- Your goal
All that should come back is the lines of the data below from the one containing "It is one of" to the one containing "The experiment probes", inclusive, exactly as they stand.
Top of Material provided
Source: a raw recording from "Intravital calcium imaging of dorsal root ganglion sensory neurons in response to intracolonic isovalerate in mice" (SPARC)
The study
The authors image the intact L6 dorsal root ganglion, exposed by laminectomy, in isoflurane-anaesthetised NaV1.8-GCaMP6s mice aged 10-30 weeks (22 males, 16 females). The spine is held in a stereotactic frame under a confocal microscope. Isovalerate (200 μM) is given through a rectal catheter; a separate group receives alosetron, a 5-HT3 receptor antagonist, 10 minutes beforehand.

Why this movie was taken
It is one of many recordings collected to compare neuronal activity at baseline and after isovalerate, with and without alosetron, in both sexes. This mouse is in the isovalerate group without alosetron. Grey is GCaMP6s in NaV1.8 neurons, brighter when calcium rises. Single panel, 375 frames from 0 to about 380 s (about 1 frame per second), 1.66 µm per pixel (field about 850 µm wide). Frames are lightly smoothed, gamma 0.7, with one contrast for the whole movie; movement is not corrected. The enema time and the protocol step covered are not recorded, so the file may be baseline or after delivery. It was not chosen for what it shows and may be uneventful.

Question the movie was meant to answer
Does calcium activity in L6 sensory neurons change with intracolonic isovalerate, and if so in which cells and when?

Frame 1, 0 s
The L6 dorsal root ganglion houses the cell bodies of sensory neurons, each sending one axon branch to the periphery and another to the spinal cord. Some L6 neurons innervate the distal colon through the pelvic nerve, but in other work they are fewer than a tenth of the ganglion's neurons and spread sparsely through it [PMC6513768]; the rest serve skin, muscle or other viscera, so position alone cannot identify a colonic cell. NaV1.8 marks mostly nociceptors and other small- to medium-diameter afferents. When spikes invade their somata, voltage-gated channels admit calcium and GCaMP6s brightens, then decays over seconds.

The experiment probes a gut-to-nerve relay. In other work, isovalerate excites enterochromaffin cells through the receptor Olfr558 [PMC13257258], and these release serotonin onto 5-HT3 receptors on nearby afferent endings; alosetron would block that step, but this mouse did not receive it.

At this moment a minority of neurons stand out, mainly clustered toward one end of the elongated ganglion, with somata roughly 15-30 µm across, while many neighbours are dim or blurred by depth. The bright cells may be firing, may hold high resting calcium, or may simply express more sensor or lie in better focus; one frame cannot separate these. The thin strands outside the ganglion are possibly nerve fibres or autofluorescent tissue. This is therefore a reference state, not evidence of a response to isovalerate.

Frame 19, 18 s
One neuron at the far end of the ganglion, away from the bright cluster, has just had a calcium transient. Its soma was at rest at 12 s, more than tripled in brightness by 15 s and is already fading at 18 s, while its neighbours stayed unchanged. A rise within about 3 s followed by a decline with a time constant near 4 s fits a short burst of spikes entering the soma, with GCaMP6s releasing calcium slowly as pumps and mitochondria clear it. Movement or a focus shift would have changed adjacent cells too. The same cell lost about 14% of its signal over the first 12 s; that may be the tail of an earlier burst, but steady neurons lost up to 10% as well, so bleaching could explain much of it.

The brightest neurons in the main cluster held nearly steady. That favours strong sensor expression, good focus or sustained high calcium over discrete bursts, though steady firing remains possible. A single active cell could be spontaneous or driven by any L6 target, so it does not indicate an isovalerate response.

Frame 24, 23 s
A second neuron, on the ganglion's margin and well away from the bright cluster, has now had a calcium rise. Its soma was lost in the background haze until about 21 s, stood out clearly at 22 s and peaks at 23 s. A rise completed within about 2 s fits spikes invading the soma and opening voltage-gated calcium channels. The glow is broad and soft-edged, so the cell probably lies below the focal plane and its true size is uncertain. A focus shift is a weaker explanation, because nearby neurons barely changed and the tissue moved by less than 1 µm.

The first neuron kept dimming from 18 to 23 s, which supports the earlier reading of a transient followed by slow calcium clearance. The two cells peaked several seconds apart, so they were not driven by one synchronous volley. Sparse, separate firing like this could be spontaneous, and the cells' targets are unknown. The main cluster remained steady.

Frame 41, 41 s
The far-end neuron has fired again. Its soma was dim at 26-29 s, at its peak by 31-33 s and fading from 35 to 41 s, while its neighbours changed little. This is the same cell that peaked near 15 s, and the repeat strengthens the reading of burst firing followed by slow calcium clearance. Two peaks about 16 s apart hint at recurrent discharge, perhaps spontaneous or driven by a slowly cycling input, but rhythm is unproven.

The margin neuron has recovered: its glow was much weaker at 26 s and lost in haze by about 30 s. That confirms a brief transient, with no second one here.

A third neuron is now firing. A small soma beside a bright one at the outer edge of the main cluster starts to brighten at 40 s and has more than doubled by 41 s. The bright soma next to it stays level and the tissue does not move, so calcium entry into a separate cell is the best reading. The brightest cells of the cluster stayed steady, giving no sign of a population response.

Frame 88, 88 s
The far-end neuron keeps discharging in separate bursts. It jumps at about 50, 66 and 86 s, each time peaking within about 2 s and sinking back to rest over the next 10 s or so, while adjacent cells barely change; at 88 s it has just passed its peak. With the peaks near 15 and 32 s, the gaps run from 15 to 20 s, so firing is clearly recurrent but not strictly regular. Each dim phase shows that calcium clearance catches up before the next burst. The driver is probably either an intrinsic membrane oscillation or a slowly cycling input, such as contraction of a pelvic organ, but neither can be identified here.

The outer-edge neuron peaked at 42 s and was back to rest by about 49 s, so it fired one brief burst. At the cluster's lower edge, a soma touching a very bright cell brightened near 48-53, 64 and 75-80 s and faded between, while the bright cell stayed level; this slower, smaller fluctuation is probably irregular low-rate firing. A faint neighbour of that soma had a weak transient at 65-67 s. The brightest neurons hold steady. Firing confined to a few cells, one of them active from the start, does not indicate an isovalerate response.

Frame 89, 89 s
Bottom of Material provided
- Task solution
It is one of many recordings collected to compare neuronal activity at baseline and after isovalerate, with and without alosetron, in both sexes. This mouse is in the isovalerate group without alosetron. Grey is GCaMP6s in NaV1.8 neurons, brighter when calcium rises. Single panel, 375 frames from 0 to about 380 s (about 1 frame per second), 1.66 µm per pixel (field about 850 µm wide). Frames are lightly smoothed, gamma 0.7, with one contrast for the whole movie; movement is not corrected. The enema time and the protocol step covered are not recorded, so the file may be baseline or after delivery. It was not chosen for what it shows and may be uneventful.

Question the movie was meant to answer
Does calcium activity in L6 sensory neurons change with intracolonic isovalerate, and if so in which cells and when?

Frame 1, 0 s
The L6 dorsal root ganglion houses the cell bodies of sensory neurons, each sending one axon branch to the periphery and another to the spinal cord. Some L6 neurons innervate the distal colon through the pelvic nerve, but in other work they are fewer than a tenth of the ganglion's neurons and spread sparsely through it [PMC6513768]; the rest serve skin, muscle or other viscera, so position alone cannot identify a colonic cell. NaV1.8 marks mostly nociceptors and other small- to medium-diameter afferents. When spikes invade their somata, voltage-gated channels admit calcium and GCaMP6s brightens, then decays over seconds.

The experiment probes a gut-to-nerve relay. In other work, isovalerate excites enterochromaffin cells through the receptor Olfr558 [PMC13257258], and these release serotonin onto 5-HT3 receptors on nearby afferent endings; alosetron would block that step, but this mouse did not receive it.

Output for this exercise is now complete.